Weltweit wurde der erneute Mord an einem Journalisten durch die Dschihadisten verurteilt. Die Organisation Reporter ohne Grenzen bezeichnete den »zur Schau gestellten Mord« als »abscheuliches Kriegsverbrechen«, das bestraft werden müsse. UN-Generalsekretär Ban Ki-Moon äußerte sich »entsetzt über die Berichte aus Irak über die brutale Ermordung von Zivilisten durch den ›Islamischen Staat‹, einschließlich der gestern berichteten Enthauptung eines weiteren Journalisten«. Er bezog sich dabei auf einen Bericht von Amnesty International, in dem über massive Verbrechen der Kampfgruppe gegen Zivilisten und Andersgläubige berichtet und von einem »Völkermord« gesprochen worden war.

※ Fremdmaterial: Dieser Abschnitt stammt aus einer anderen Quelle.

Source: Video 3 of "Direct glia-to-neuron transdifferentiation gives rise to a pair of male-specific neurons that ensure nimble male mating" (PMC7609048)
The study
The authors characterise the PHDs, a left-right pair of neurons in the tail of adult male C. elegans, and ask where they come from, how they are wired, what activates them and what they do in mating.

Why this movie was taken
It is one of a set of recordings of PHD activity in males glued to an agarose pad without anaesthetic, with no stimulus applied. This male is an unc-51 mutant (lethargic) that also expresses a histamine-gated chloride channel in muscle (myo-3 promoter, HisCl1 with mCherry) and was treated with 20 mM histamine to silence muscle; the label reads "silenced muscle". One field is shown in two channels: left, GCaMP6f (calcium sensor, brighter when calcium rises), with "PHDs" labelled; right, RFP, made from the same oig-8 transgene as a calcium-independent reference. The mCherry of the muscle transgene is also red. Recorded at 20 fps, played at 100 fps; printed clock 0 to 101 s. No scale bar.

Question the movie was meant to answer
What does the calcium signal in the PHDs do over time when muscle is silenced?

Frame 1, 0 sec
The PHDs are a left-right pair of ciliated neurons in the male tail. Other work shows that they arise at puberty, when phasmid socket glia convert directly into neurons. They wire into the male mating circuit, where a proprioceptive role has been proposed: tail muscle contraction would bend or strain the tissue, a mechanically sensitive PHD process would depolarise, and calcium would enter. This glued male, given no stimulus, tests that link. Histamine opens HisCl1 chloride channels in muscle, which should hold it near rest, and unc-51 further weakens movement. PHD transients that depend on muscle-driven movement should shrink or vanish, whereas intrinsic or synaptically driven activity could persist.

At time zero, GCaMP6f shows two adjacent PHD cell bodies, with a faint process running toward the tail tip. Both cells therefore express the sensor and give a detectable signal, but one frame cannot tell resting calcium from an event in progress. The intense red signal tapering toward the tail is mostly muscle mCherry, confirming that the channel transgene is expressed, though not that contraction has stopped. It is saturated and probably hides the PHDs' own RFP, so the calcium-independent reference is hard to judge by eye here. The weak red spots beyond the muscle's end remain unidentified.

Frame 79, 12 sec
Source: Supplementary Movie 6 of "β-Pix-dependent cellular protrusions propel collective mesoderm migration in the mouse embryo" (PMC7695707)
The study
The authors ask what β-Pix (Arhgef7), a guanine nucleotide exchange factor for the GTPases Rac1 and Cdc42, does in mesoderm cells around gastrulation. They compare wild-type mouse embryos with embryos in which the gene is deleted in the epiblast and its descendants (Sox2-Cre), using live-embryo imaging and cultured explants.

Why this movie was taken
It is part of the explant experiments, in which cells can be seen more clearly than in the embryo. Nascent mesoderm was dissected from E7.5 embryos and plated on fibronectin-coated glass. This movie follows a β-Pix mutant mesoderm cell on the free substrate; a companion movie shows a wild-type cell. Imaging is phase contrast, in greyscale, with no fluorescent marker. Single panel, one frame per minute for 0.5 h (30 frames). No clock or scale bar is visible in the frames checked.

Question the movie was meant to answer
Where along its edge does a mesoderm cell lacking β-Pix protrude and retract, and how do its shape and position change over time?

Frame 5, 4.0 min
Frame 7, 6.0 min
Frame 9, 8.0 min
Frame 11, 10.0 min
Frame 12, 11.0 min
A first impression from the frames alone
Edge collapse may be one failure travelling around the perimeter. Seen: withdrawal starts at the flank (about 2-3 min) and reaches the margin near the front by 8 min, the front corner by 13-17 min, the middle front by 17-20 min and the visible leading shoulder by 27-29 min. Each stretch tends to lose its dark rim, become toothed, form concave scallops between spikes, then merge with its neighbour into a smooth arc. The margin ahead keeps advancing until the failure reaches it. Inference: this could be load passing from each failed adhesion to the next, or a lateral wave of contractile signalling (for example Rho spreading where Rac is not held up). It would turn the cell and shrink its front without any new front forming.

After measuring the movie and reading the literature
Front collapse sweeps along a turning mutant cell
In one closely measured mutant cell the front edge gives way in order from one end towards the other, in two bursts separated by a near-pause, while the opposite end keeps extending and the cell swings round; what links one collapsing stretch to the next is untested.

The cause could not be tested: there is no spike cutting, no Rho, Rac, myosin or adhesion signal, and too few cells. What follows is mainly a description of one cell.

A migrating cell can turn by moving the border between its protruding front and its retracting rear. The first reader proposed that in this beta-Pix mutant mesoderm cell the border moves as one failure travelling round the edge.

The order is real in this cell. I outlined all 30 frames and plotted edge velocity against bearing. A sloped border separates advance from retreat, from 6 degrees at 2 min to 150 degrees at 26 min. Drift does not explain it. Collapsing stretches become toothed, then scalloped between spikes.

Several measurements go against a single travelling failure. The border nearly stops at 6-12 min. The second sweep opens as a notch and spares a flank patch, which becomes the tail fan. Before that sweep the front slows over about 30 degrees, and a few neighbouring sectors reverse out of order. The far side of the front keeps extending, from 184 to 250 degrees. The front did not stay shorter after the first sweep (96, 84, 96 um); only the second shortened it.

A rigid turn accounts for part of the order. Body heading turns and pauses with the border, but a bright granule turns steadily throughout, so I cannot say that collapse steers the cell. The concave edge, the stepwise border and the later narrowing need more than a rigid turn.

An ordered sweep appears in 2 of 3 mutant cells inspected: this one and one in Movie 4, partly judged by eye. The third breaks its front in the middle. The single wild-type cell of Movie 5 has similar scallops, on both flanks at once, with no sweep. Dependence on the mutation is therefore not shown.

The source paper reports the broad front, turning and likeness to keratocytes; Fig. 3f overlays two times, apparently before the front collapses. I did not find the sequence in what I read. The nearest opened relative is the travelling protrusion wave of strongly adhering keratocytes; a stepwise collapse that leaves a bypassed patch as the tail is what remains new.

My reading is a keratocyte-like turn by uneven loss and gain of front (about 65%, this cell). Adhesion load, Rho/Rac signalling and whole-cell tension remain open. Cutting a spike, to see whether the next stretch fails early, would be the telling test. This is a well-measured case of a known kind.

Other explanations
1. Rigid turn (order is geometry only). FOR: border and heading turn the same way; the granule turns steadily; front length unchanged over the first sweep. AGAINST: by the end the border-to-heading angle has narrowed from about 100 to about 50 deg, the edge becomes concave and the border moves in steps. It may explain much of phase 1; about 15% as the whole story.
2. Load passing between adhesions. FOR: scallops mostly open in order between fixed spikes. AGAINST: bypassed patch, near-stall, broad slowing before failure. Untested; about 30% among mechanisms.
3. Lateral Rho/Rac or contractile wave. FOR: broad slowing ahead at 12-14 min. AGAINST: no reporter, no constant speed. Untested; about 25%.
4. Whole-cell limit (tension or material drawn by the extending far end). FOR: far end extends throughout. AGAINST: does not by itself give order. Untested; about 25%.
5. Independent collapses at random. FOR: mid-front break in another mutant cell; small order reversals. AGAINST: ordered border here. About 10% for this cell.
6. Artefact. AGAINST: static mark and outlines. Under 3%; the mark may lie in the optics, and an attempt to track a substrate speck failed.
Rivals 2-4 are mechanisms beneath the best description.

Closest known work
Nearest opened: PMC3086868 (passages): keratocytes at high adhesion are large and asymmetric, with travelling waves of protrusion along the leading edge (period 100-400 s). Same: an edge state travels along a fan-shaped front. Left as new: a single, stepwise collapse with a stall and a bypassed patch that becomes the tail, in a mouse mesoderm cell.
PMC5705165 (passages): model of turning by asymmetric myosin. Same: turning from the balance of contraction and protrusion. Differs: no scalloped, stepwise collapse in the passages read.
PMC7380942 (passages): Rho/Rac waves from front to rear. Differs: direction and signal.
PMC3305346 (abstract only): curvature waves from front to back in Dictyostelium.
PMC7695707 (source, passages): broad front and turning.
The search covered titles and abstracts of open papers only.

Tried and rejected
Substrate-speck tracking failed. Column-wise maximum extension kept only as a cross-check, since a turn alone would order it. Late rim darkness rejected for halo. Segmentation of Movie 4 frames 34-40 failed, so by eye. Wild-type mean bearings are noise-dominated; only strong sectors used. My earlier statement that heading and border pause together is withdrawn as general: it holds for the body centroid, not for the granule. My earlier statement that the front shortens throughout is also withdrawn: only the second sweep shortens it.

Kurdische Frauenorganisationen weisen auf die Angriffe der islamistischen Milizen gegen Frauen hin. Meral Cicek von der Organisation für die Angelegenheiten von Frauen im nordirakischen Erbil appellierte an muslimische Frauen, sich gegen die Angriffe zu engagieren, denn sie würden »im Namen des Islam« verübt. Die Frauenbegegnungsstätte UTAMARA wies auf Plakate in Mossul hin, auf denen die Bevölkerung aufgefordert werde, »ihre unverheirateten Mädchen zu bringen, so dass sie ihre sexuelle Pflicht im Heiligen Krieg für die kämpfenden Brüder in der Stadt erfüllen«. Wer sich weigere, werde »die Macht der Scharia zu spüren bekommen.« Das Flüchtlingshilfswerk UNHCR berichtete, dass Frauen auf Sklavenmärkten verkauft würden. Bei einer Sitzung des UNO-Menschenrechtsrates hieß es, dass mindestens 2750 Frauen vom »Islamischen Staat« entführt und versklavt worden seien.